### INFORMATION SUPPLIED
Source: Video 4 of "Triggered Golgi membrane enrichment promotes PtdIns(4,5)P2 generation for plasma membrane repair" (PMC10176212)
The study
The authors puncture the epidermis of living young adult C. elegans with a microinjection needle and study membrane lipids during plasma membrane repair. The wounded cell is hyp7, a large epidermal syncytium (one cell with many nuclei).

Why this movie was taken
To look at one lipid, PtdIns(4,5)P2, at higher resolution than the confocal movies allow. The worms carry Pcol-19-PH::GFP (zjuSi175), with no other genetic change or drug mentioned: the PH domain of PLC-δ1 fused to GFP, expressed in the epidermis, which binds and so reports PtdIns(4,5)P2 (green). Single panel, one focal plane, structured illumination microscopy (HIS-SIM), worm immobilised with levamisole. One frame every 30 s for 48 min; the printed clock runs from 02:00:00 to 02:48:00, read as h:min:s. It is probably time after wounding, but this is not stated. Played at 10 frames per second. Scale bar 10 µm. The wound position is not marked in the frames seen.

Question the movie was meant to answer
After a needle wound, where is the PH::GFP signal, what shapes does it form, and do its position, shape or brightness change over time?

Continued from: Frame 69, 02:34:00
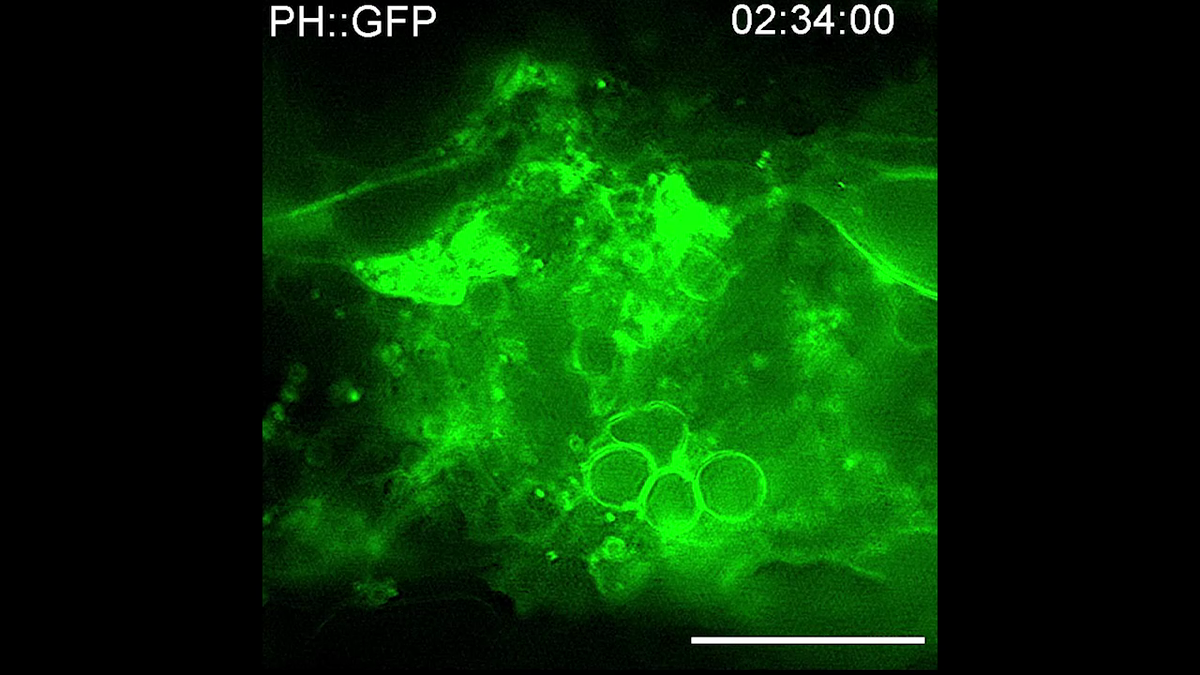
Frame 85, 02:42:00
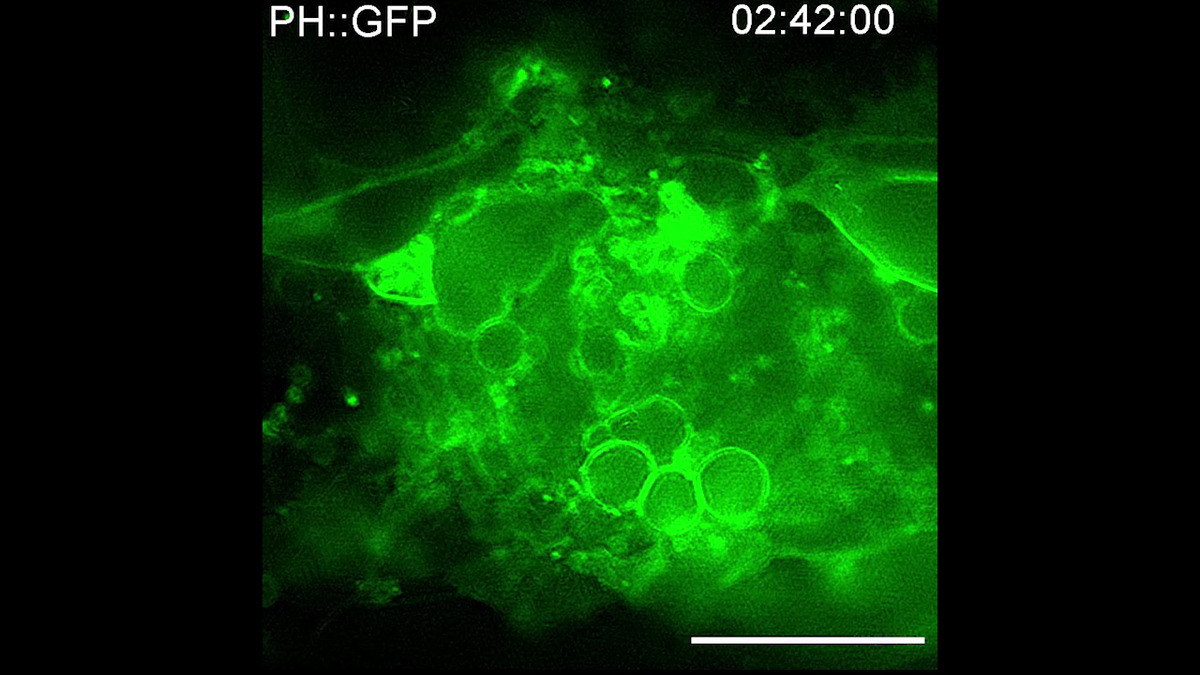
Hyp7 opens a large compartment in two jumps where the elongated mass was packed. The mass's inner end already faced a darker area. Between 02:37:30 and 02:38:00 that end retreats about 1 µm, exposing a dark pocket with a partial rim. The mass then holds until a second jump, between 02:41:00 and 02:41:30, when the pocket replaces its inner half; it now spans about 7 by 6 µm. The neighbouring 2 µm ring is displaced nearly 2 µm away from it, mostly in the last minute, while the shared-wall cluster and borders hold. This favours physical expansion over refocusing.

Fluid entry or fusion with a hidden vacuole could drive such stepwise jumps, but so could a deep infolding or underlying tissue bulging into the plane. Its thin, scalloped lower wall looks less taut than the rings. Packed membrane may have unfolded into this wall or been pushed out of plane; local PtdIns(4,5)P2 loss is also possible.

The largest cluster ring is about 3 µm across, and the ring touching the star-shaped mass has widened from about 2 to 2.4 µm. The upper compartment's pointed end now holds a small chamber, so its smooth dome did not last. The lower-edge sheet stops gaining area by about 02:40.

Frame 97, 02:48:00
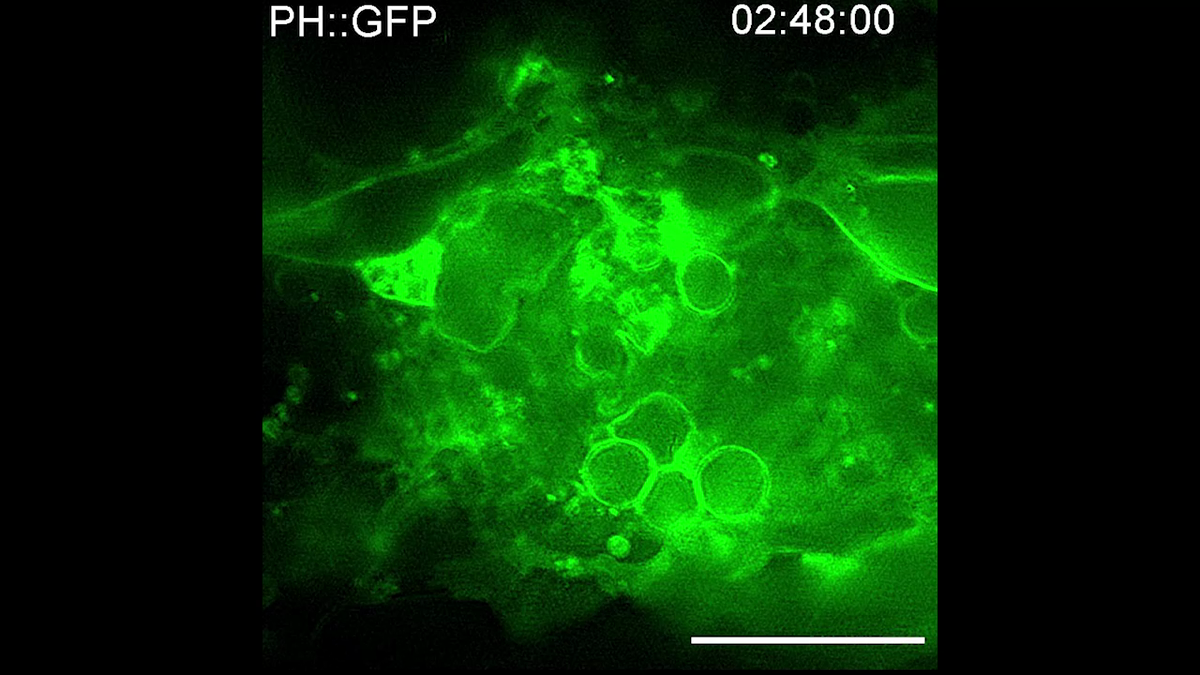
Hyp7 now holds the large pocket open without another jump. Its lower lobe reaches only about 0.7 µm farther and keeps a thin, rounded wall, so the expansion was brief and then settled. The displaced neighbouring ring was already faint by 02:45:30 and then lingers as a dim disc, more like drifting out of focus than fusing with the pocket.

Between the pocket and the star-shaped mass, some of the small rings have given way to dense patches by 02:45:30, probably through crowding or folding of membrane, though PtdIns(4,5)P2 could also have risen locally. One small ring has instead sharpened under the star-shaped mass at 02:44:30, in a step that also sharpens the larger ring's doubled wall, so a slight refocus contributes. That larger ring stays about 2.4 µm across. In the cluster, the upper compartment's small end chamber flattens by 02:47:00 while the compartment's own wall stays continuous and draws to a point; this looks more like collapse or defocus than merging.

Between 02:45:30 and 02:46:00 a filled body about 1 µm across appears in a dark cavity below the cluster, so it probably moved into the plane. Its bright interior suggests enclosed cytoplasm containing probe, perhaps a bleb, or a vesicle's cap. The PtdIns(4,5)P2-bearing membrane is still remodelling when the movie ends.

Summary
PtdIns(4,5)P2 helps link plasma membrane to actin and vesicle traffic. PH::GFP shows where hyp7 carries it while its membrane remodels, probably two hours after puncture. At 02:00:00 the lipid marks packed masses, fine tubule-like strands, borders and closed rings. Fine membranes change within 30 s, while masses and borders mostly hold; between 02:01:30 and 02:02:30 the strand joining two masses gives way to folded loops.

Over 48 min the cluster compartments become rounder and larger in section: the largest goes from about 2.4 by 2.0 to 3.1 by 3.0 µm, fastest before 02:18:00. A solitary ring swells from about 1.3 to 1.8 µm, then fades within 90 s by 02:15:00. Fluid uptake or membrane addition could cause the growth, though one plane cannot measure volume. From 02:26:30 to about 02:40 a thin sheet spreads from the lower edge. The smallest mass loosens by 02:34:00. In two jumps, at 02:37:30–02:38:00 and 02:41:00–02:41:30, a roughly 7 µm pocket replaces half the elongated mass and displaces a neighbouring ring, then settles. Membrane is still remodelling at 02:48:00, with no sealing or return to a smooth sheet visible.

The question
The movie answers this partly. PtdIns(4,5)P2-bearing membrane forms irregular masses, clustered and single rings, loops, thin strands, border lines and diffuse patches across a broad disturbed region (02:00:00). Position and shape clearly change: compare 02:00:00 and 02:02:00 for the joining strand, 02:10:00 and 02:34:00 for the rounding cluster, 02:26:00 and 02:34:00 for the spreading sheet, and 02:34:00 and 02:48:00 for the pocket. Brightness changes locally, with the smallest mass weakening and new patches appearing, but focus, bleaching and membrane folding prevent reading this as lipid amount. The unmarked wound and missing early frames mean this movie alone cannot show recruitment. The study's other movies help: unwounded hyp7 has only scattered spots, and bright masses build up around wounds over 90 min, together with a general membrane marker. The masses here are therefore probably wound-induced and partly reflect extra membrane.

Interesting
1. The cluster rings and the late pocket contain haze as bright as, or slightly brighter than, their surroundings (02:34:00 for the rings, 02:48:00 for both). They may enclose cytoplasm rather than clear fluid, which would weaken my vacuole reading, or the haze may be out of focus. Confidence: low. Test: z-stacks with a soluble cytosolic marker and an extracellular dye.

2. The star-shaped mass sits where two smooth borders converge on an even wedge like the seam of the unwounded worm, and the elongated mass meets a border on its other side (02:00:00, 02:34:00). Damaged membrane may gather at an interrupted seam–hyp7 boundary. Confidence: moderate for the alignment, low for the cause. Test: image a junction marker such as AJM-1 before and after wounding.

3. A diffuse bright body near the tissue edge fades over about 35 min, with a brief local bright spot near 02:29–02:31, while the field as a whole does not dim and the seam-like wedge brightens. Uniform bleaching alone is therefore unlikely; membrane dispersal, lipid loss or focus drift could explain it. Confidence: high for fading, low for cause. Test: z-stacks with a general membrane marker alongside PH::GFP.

### TASK DESCRIPTION
Please repeat every record exactly as it stands, leaving out any pictures.

### ANSWER
Source: Video 4 of "Triggered Golgi membrane enrichment promotes PtdIns(4,5)P2 generation for plasma membrane repair" (PMC10176212)
The study
The authors puncture the epidermis of living young adult C. elegans with a microinjection needle and study membrane lipids during plasma membrane repair. The wounded cell is hyp7, a large epidermal syncytium (one cell with many nuclei).

Why this movie was taken
To look at one lipid, PtdIns(4,5)P2, at higher resolution than the confocal movies allow. The worms carry Pcol-19-PH::GFP (zjuSi175), with no other genetic change or drug mentioned: the PH domain of PLC-δ1 fused to GFP, expressed in the epidermis, which binds and so reports PtdIns(4,5)P2 (green). Single panel, one focal plane, structured illumination microscopy (HIS-SIM), worm immobilised with levamisole. One frame every 30 s for 48 min; the printed clock runs from 02:00:00 to 02:48:00, read as h:min:s. It is probably time after wounding, but this is not stated. Played at 10 frames per second. Scale bar 10 µm. The wound position is not marked in the frames seen.

Question the movie was meant to answer
After a needle wound, where is the PH::GFP signal, what shapes does it form, and do its position, shape or brightness change over time?

Continued from: Frame 69, 02:34:00
Frame 85, 02:42:00
Hyp7 opens a large compartment in two jumps where the elongated mass was packed. The mass's inner end already faced a darker area. Between 02:37:30 and 02:38:00 that end retreats about 1 µm, exposing a dark pocket with a partial rim. The mass then holds until a second jump, between 02:41:00 and 02:41:30, when the pocket replaces its inner half; it now spans about 7 by 6 µm. The neighbouring 2 µm ring is displaced nearly 2 µm away from it, mostly in the last minute, while the shared-wall cluster and borders hold. This favours physical expansion over refocusing.

Fluid entry or fusion with a hidden vacuole could drive such stepwise jumps, but so could a deep infolding or underlying tissue bulging into the plane. Its thin, scalloped lower wall looks less taut than the rings. Packed membrane may have unfolded into this wall or been pushed out of plane; local PtdIns(4,5)P2 loss is also possible.

The largest cluster ring is about 3 µm across, and the ring touching the star-shaped mass has widened from about 2 to 2.4 µm. The upper compartment's pointed end now holds a small chamber, so its smooth dome did not last. The lower-edge sheet stops gaining area by about 02:40.

Frame 97, 02:48:00
Hyp7 now holds the large pocket open without another jump. Its lower lobe reaches only about 0.7 µm farther and keeps a thin, rounded wall, so the expansion was brief and then settled. The displaced neighbouring ring was already faint by 02:45:30 and then lingers as a dim disc, more like drifting out of focus than fusing with the pocket.

Between the pocket and the star-shaped mass, some of the small rings have given way to dense patches by 02:45:30, probably through crowding or folding of membrane, though PtdIns(4,5)P2 could also have risen locally. One small ring has instead sharpened under the star-shaped mass at 02:44:30, in a step that also sharpens the larger ring's doubled wall, so a slight refocus contributes. That larger ring stays about 2.4 µm across. In the cluster, the upper compartment's small end chamber flattens by 02:47:00 while the compartment's own wall stays continuous and draws to a point; this looks more like collapse or defocus than merging.

Between 02:45:30 and 02:46:00 a filled body about 1 µm across appears in a dark cavity below the cluster, so it probably moved into the plane. Its bright interior suggests enclosed cytoplasm containing probe, perhaps a bleb, or a vesicle's cap. The PtdIns(4,5)P2-bearing membrane is still remodelling when the movie ends.

Summary
PtdIns(4,5)P2 helps link plasma membrane to actin and vesicle traffic. PH::GFP shows where hyp7 carries it while its membrane remodels, probably two hours after puncture. At 02:00:00 the lipid marks packed masses, fine tubule-like strands, borders and closed rings. Fine membranes change within 30 s, while masses and borders mostly hold; between 02:01:30 and 02:02:30 the strand joining two masses gives way to folded loops.

Over 48 min the cluster compartments become rounder and larger in section: the largest goes from about 2.4 by 2.0 to 3.1 by 3.0 µm, fastest before 02:18:00. A solitary ring swells from about 1.3 to 1.8 µm, then fades within 90 s by 02:15:00. Fluid uptake or membrane addition could cause the growth, though one plane cannot measure volume. From 02:26:30 to about 02:40 a thin sheet spreads from the lower edge. The smallest mass loosens by 02:34:00. In two jumps, at 02:37:30–02:38:00 and 02:41:00–02:41:30, a roughly 7 µm pocket replaces half the elongated mass and displaces a neighbouring ring, then settles. Membrane is still remodelling at 02:48:00, with no sealing or return to a smooth sheet visible.

The question
The movie answers this partly. PtdIns(4,5)P2-bearing membrane forms irregular masses, clustered and single rings, loops, thin strands, border lines and diffuse patches across a broad disturbed region (02:00:00). Position and shape clearly change: compare 02:00:00 and 02:02:00 for the joining strand, 02:10:00 and 02:34:00 for the rounding cluster, 02:26:00 and 02:34:00 for the spreading sheet, and 02:34:00 and 02:48:00 for the pocket. Brightness changes locally, with the smallest mass weakening and new patches appearing, but focus, bleaching and membrane folding prevent reading this as lipid amount. The unmarked wound and missing early frames mean this movie alone cannot show recruitment. The study's other movies help: unwounded hyp7 has only scattered spots, and bright masses build up around wounds over 90 min, together with a general membrane marker. The masses here are therefore probably wound-induced and partly reflect extra membrane.

Interesting
1. The cluster rings and the late pocket contain haze as bright as, or slightly brighter than, their surroundings (02:34:00 for the rings, 02:48:00 for both). They may enclose cytoplasm rather than clear fluid, which would weaken my vacuole reading, or the haze may be out of focus. Confidence: low. Test: z-stacks with a soluble cytosolic marker and an extracellular dye.

2. The star-shaped mass sits where two smooth borders converge on an even wedge like the seam of the unwounded worm, and the elongated mass meets a border on its other side (02:00:00, 02:34:00). Damaged membrane may gather at an interrupted seam–hyp7 boundary. Confidence: moderate for the alignment, low for the cause. Test: image a junction marker such as AJM-1 before and after wounding.

3. A diffuse bright body near the tissue edge fades over about 35 min, with a brief local bright spot near 02:29–02:31, while the field as a whole does not dim and the seam-like wedge brightens. Uniform bleaching alone is therefore unlikely; membrane dispersal, lipid loss or focus drift could explain it. Confidence: high for fading, low for cause. Test: z-stacks with a general membrane marker alongside PH::GFP.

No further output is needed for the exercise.